Inhibition in the dynamics of selective attention: an integrative model for negative priming

Abstract

We introduce a computational model of the negative priming (NP) effect that includes perception, memory, attention, decision making, and action. The model is designed to provide a coherent picture across competing theories of NP. The model is formulated in terms of abstract dynamics for the activations of features, their binding into object entities, their semantic categorization as well as related memories and appropriate reactions. The dynamic variables interact in a connectionist network which is shown to be adaptable to a variety of experimental paradigms. We find that selective attention can be modeled by means of inhibitory processes and by a threshold dynamics. From the necessity of quantifying the experimental paradigms, we conclude that the specificity of the experimental paradigm must be taken into account when predicting the nature of the NP effect.

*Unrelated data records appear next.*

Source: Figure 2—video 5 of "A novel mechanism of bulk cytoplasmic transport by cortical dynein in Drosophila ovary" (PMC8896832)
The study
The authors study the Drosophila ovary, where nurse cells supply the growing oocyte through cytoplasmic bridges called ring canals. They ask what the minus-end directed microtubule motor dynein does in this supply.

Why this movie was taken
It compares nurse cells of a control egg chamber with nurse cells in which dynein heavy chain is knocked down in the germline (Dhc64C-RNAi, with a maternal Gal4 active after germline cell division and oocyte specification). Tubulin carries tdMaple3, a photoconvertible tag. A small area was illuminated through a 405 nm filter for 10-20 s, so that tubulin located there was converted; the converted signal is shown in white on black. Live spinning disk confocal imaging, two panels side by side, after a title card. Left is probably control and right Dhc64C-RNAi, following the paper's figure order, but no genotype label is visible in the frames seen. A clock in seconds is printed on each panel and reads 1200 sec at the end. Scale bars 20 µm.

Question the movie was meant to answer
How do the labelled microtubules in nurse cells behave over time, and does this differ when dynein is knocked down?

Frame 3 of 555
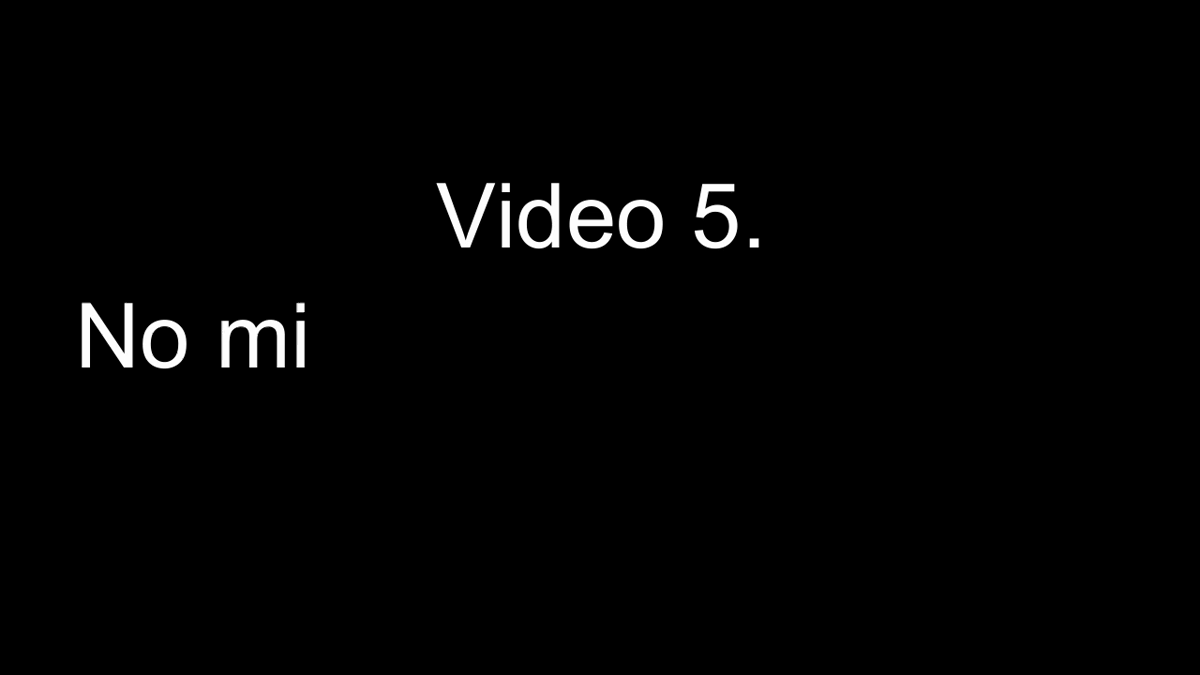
The Drosophila germline cyst consists of fifteen nurse cells and one oocyte, sisters from incomplete divisions that remain joined by ring canals. The polyploid nurse cells make mRNA, protein and organelles and pass them through these canals to the oocyte, which is largely transcriptionally quiet. Microtubules run through nurse cell cytoplasm and ring canals, and dynein walks toward their minus ends. Dynein can carry cargo along a microtubule, but in other cells dynein anchored at the cortex also pushes the microtubules themselves.

The experiment asks whether nurse cell microtubules move, and whether dynein moves them. Converting tdMaple3-tubulin in a small area marks the local polymer along with free dimers. Transported microtubules should leave the area as distinct filaments, whereas freed or diffusing dimers should give a diffuse haze and could be built into microtubules elsewhere; bulk cytoplasmic flow would carry everything together. Because the knockdown begins after divisions and oocyte specification, it should largely spare dynein's earlier roles there.

No cells are visible yet: this frame is a title card with its sentence still incomplete, so it says nothing about the state of the microtubules in either genotype.

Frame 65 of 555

Keywords: computational modeling; connectionist models; negative priming; selective attention.

Figure 1

Example of a sequence of stimuli. Consecutive screens are shown. Either stimuli or a blank screen followed by a fixation cross is displayed. Acronyms are explained in Table 1.

Figure 2

Four different paradigms for NP. (A) The location priming paradigm reveals NP in the encoding of space. (B) The flanker task implements a stimulus response mapping. (C) Responses are given as vocalization in the voicekey paradigm. (D) The word-picture comparison paradigm has the advantage of a disentanglement of target identity and response. The examples have been adapted such that green always defines the target.

Figure 3

Interaction scheme of the different components of the GMNP. Perceived stimuli are decomposed into single features, each of which is represented in a single variable in the corresponding layer. Object identity is maintained by activations in the binding layer, associating the different features of a stimulus object. Most paradigms require a semantic evaluation of the stimuli in order to generate a response. Therefore, the semantic layer gates information flow from the relevant features to the action layer which decides on the action to perform. Parallel to the information flow from perception to action a so-called central executive steers the model behavior with regard to the current task, i.e., providing information about the target and the mapping of semantic variables to actions. According to the similarity of the percept and a memorized stimulus configuration, the memory layer feeds back information of the former trial. The similarity signal also affects the effectiveness of transmission between features, semantic layer and actions as well as between memory itself and actions, the latter inversely to the first.

Figure 4

Normalized average firing rate of the network as a response to input (applied from time step 0 to 50 indicated by the gray shaded region) and no input (blue). The firing rate is determined by binning the spikes in each time step. Normalization is performed by division by the average maximum firing rate at time 50. The fraction of two subsequent firing rates, which corresponds to the time constant in an exponential fixed-point dynamics, is shown in red. Black lines show the means of the respective red lines. The deviation of the blue curve from a purely exponential dynamics is apparent, but quite small, justifying the simplified dynamics as described in the text.

Figure 5

Distribution of membrane potentials averaged over 10,000 trials. Note that the potentials are mostly uniformly distributed, as the color map only covers values from 0.0098 to 0.0115. Nevertheless, the fine grained plot reveals the processes generating the firing rates analyzed in Figure 4: initially all neurons are pushed toward higher membrane potential by the input, leaving a relative gap that is propagated upwards. Then, assemblies of neurons that are characterized by increased membrane potentials form when the recurrent input builds up. Finally, the system relaxes and the less regular spikes rebuild a more equally distributed picture until no further spikes are generated.

Figure 6

Activation traces over time in the different layers of the GMNP in the voicekey paradigm described in Section 2.2. Different colors correspond to different variables in the respective layer. A few traces are to be highlighted: solid blue lines in both the semantic and the action layer correspond to the respective threshold variable, black in the episodic memory layer denotes the strength of the memory trace, yellow is the uncertainty region for the old-new signal which is drawn in orange. The model is in classical episodic-retrieval mode, see Section 3.1. Targets are boosted and the entire episode retrieved. Retrieval is apparent in the plots by the re-rise of formerly active variables.

Figure 7

Activation traces over time in the relevant layers of the GMNP in the comparison paradigm. For coloring see Figure 6. The model is tuned to distractor inhibition mode, see Section 3.1. Two different conditions are shown: DTs, the former target becomes the current target and the reaction switches (from no to yes in this case); and DTr, again the former distractor becomes the current target but now the reaction does not switch (yes in both prime and probe trial). This plot illustrates the difficulty of comparing theories that are developed in a different context. Distractor inhibition theory itself is not able to explain a reaction time difference between the two conditions, as it is only formulated on a semantic level. Indeed GMNP does not show a difference in the traces except in the action layer, where persistent activation and relative inhibition causes the observed effects.